9 Duties of Care, Skill & Diligence Flashcards
Who owes a duty of care to the corporation?
Generally, directors and officers.
What is the general scope of the duty of care owed to the corporation/others involved?
To act honestly and in good faith in the best interests of the corporation; And to exercise the care, diligence and skill that a reasonably prudent person would exercise in comparable circumstances.
What is the source of the duty of care owed by officers and directors?
CBCA s. 122; Common law.
What is the ratio from Re Brazilian Rubber Plantations and Estates Ltd.?
Concerns the lowest level of duty of care, skill and diligence.
Mere errors of judgement are not sufficient to create liability on the directors for breach of duty of care.
Subjective test: Directors need only take reasonable care in doing whatever they do and if a director doesn’t do anything, arguably he or she does not need to take care. Here, the directors were mostly ignorant, but relied on good faith on company officials in reaching the conclusion that the contract would be beneficial for the company.
What is the ratio from Soper v. Canada?
Subjective-objective test: A director need not exhibit a greater degree of skill than may reasonably be expected from a person of their knowledge and experience. See CBCA s. 122(1)(b).
The standard is the “reasonable person” - NOT the “reasonable director”.
What is the ratio from Peoples Department Stores Inc. (Trustee of) v. Wise?
The principle change here is that whereas at present the law seems to be that a director is only required to demonstrate the degree of care, skill, and diligence that could reasonably be expected from him, having regard to his knowledge and experience, under s.9.19(1)(b) he is required to conform to the standard of the reasonably prudent man.
What is the ratio from BCE Inc. v. 1976 Debentureholders?
In short, if you have to pick a side, the court isn’t the best place to pick winners and losers.
The court can pick if there is an all-winner choice, but otherwise they will leave it to the directors to choose, because they are in the better position to do so.
What is the ratio from Kamin v. American Express Company?
Mere errors of judgement in the absence of fraud or self-dealing - are not sufficient as grounds for equity interference, because the powers of those entrusted with corporate management are largely discretionary.
Matters of business judgement - just because you wish they had made a different arguably better choice does not mean that there was a breach of duty assuming that good faith is not in issue.
What is the ratio from Smith v. Van Gorkom?
The rule itself “is a presumption that in making a business decision, the directors of a corporation acted on an informed basis, in good faith and in the honest belief that the action taken was in the best interests of the company.
Party attacking a board decision must rebut this presumption. Whether this is true turns on whether directors have informed themselves prior to decision of all material information reasonably available to them.
What is the ratio from UPM-Kymmene Corp. v. UPM-Kymmene Miramichi Inc.?
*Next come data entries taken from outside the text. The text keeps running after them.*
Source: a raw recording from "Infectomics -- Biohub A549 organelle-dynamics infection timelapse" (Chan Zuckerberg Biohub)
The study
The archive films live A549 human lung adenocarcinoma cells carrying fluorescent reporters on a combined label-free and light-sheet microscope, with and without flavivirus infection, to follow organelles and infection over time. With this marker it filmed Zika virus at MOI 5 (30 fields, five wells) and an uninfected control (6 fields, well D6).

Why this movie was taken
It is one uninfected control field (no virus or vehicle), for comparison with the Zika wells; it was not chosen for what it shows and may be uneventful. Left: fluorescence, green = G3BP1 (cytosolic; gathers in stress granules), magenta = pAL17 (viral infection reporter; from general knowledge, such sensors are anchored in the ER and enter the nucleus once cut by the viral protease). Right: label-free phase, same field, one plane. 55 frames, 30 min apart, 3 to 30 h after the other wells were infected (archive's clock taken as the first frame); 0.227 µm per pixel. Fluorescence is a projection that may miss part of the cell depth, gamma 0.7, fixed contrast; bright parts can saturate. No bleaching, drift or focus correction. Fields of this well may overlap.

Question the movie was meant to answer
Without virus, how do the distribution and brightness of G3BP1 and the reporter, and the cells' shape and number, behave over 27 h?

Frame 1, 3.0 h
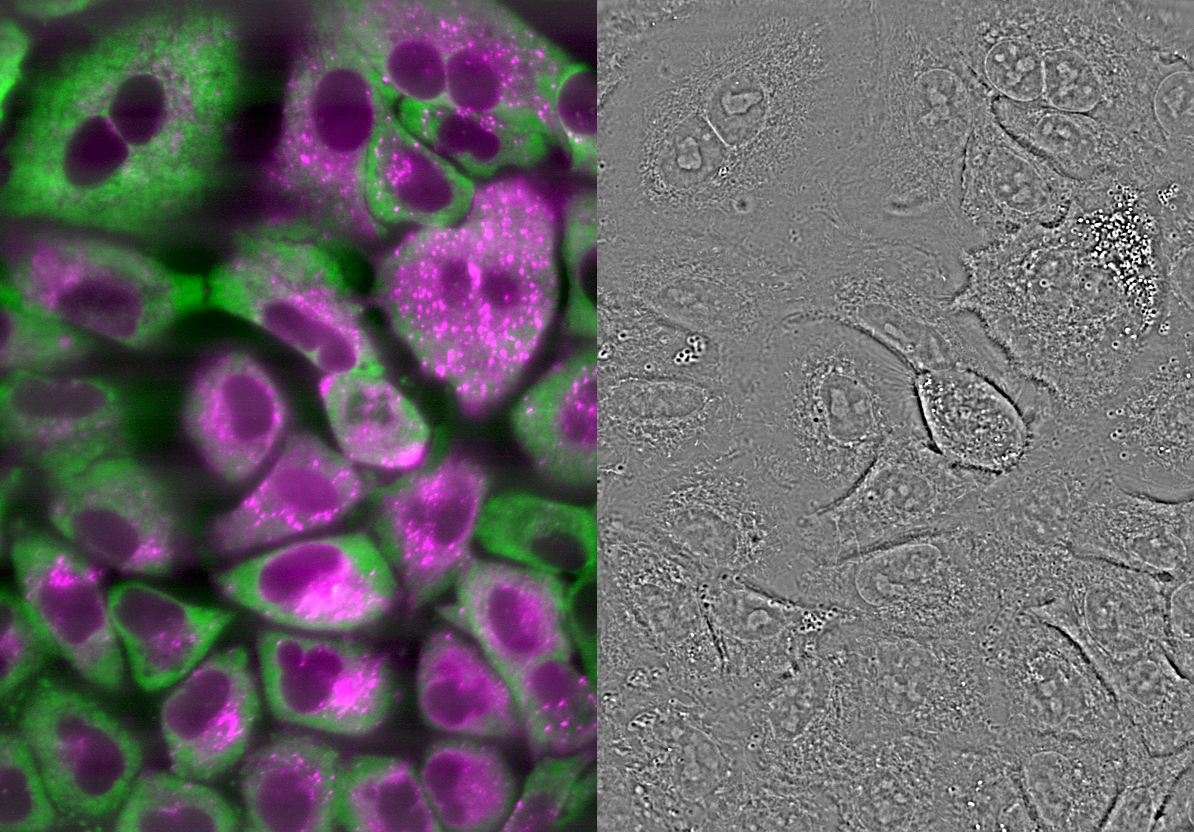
These A549 cells form an epithelial-like sheet of lung carcinoma cells that spread, migrate and divide in culture. G3BP1 is an RNA-binding protein that normally stays dispersed in the cytosol; when stress stalls translation, it helps condense untranslated mRNAs into stress granules. The pAL17 reporter is probably held at the ER until a viral protease releases it to the nucleus. With no virus here, the field tests how far both markers and the cells drift by themselves over 27 h.

The cells look unstressed at the start: G3BP1 is smooth through the cytoplasm and largely excluded from nuclei, with no clear granules. The reporter varies widely between cells, gathering beside the nucleus or in scattered puncta, possibly Golgi, endolysosomes or aggregates. Nuclei already carry a weak, even reporter signal, so faint nuclear signal alone cannot indicate infection.

Ploidy and size also differ. Several cells hold two nuclei, including a very large, puncta-filled one, suggesting past failed cytokinesis. Near the centre, one compact cell has a strong phase edge and no clear nuclear outline, with G3BP1 reaching into its mottled middle. It has probably entered mitosis and lost its nuclear envelope, although early death is possible; later frames should tell.

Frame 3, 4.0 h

Asks - were the other members of the board duly careful?
Board is supposed to maximize shareholder welfare. Proper role of experts is to advise, not remove directors’ duty to be careful.
The business judgement rule cannot apply where the Board of Directors acts on the advice of a director’s committee that makes an uninformed recommendation: 1) In order to act in the best interests of the shareholders of Repap, each director was required to understand the terms and meaning of the agreement; 2) The directors did not fulfill their duties to Repap. Their decision was not an informed or reasoned one. The business judgement rule cannot be applied in these circumstances to protect their decision from judicial intervention.
What is the ratio from CW Shareholders Inc. v. WIC?
Directors’ actions are not to be judged against perfect hindsight. Should be measured against facts as they existed at time decision was made. Courts should be reluctant to substitute own opinion for directors where decision was based on advice of financial and legal advisors.
Where business decisions have been made honestly, prudently, in good faith and on reasonable and rational grounds, the court will be reluctant to interfere and to usurp the board of directors’ function in managing the corporation.
ASK: Was the result reasonable? Was the process reasonable? If yes to both, won’t subject them to microscopic examination.